## Task directions
From the listing below, select every line where the word "steady" appears.

- - -

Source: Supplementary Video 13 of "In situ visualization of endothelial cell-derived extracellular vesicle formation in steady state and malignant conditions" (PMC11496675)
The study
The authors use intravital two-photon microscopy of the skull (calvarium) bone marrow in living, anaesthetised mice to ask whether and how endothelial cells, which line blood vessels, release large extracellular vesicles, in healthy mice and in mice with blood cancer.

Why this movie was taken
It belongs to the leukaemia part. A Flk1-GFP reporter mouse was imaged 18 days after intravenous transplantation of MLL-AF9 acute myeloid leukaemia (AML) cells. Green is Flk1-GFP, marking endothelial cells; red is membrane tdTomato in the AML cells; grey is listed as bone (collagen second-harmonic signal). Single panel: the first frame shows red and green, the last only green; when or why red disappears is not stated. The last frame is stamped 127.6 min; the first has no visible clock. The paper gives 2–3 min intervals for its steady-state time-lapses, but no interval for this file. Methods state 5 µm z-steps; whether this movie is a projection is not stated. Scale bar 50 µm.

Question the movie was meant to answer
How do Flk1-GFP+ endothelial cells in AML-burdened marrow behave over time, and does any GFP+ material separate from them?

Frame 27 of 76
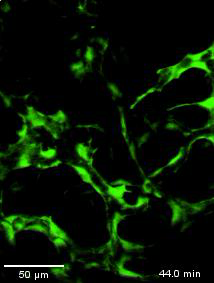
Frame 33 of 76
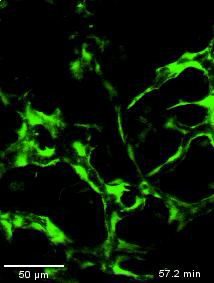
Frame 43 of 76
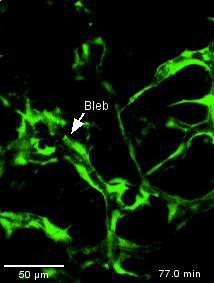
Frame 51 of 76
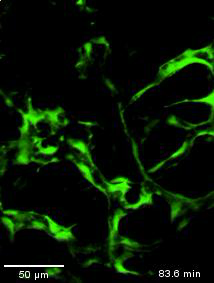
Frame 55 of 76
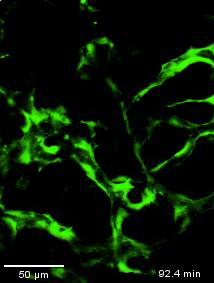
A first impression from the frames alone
An isolated GFP+ speck becomes a bright spur joined to the vessel wall, the reverse order of shedding. Frames: a dim speck of a few micrometres sits apart from the wall from about 42-57 min, roughly 6 µm away at 70 min. It brightens, gains a thin link around 86-95 min, and from about 99 min is a solid pointed spur about 8-10 µm long. The change runs mostly one way over about an hour. Inference: this could be an abluminal sprout whose tip was seen before its stalk, or a detached fragment captured by the wall. It also matters for the vesicle claim, because a body that looks free here proves attached later.

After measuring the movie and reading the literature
Vessel-wall spur may have drifted into view
In one movie a green speck beside a leukaemic bone-marrow vessel later looks like a spur joined to the wall; a change in imaging depth is the likelier cause, though this could not be tested directly, and spiky, sprouting vessels in this leukaemia are already known.

The decisive test, looking for a stalk in planes above and below, cannot be run with the files available. What follows separates what is seen from what is inferred, for one object in one movie.

Seen: a green body on the marrow side of the large vessel's lower wall. It is barely detectable before about 26 min, is separated from the wall at 17 of 17 time points from 46 to 81 min, and is a bright spur joined to the wall from about 99 min. Its peak rises to about 234 grey levels over marrow of 0-2. The first reader's sizes and times are fair. The claim that it begins as a free speck is less safe: a faint streak leads from the wall beforehand, though its link reaches half its peak at only 3 of 9 time points from 26 to 44 min, near the wall's halo. Tip distance does not increase overall between 46-66 and 99-128 min, but the tip does shift about 3.3 µm outward at 86-112 min, so growth is not excluded.

Inferred, about 60%: the spur was already there, partly outside the displayed plane. Fig. 5e labels this field a z stack slice, from 5 µm stacks. Bone spreads down the field in the same 2 of 6 panels in which the spur is clear. The movie drifts about 8 µm laterally, and a new body appears between 99 and 110 min. Several measurements cut the other way. Only 2 of 6 structure regions brighten closely with the spur and two change oppositely or not at all; 74 of 102 tiles are stable; the large vessel partly regains its starting appearance at the end; and the authors may have chosen different slices for the figure.

The main rival, real sprouting, about 34%, would not be new. Duarte et al. (PMC5766835) described barbed vessels, protrusions toward the parenchyma, and sprouts that form and retract in Flk1-GFP calvarium with AML. Capture of a detached fragment, the one unusual reading, gets about 4%.

The effect was not evident in 0 of 4 other time-lapses, of which only one was from an AML mouse, and these were inspected rather than measured. The useful remainder is a caution: a speck that looks free in one slice may be attached out of plane. That is untested here and does not disprove the vesicles marked by the authors.

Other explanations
1) Genuine abluminal sprouting or wall reshaping over about an hour, alone or together with depth change, about 34%. For: sprout formation and retraction toward the parenchyma is reported in this very model (PMC5766835); most of the field is stable (74 of 102 tiles); late outward tip shift of about 3.3 µm. Against: tip-to-wall distance shows no net gain between 46-66 and 99-128 min; a separated tip before its stalk needs an unseen link. 2) A detached GFP+ fragment captured by the wall, about 4%. For: gap at 17 of 17 time points. Against: possible wall-directed streak beforehand (3 of 9 time points at half peak or more), near-constant position, final bulk far above the speck. 3) Display clipping or compression alone, about 2%: black is clipped to 0 and blocks are visible, exaggerating the gap, but cannot create a peak of 234 over a background of 0-2.

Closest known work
Nearest: PMC5766835 (Duarte 2018), opened, passages read. Same: Flk1-GFP calvarium, AML, intravital time-lapse, 'unusually barbed' vessels, 'dynamic subcellular protrusions toward the parenchyma', 'sequential formation and retraction of sprouts', 1-4 µm GFP+ debris. Left as new: only the apparent speck-before-spur order, absent from the passages read; its movie was not seen. PMC5735140 (Reismann 2017), opened, passages read: marrow vessels remodel over hours to months, attributed to probable passive displacement; not single spurs. PMC5598545: abstract in search results only, not opened.

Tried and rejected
Compression as the whole cause: rejected, signal far above marrow. Repeated frames: only at annotation holds, removed. Bleaching: whole-field mean stays about 21-29. Lateral drift: registered out, change remains. One of the authors' marked EVs: rejected by position. My earlier statements that the tip does not advance, and that the object definitely starts attached, are withdrawn as too strong. The ridge-based distances are good to about 2 µm at best. Bone shift was judged by eye, as the figure was not available for measurement.

- - -

## Result
Source: Supplementary Video 13 of "In situ visualization of endothelial cell-derived extracellular vesicle formation in steady state and malignant conditions" (PMC11496675)
It belongs to the leukaemia part. A Flk1-GFP reporter mouse was imaged 18 days after intravenous transplantation of MLL-AF9 acute myeloid leukaemia (AML) cells. Green is Flk1-GFP, marking endothelial cells; red is membrane tdTomato in the AML cells; grey is listed as bone (collagen second-harmonic signal). Single panel: the first frame shows red and green, the last only green; when or why red disappears is not stated. The last frame is stamped 127.6 min; the first has no visible clock. The paper gives 2–3 min intervals for its steady-state time-lapses, but no interval for this file. Methods state 5 µm z-steps; whether this movie is a projection is not stated. Scale bar 50 µm.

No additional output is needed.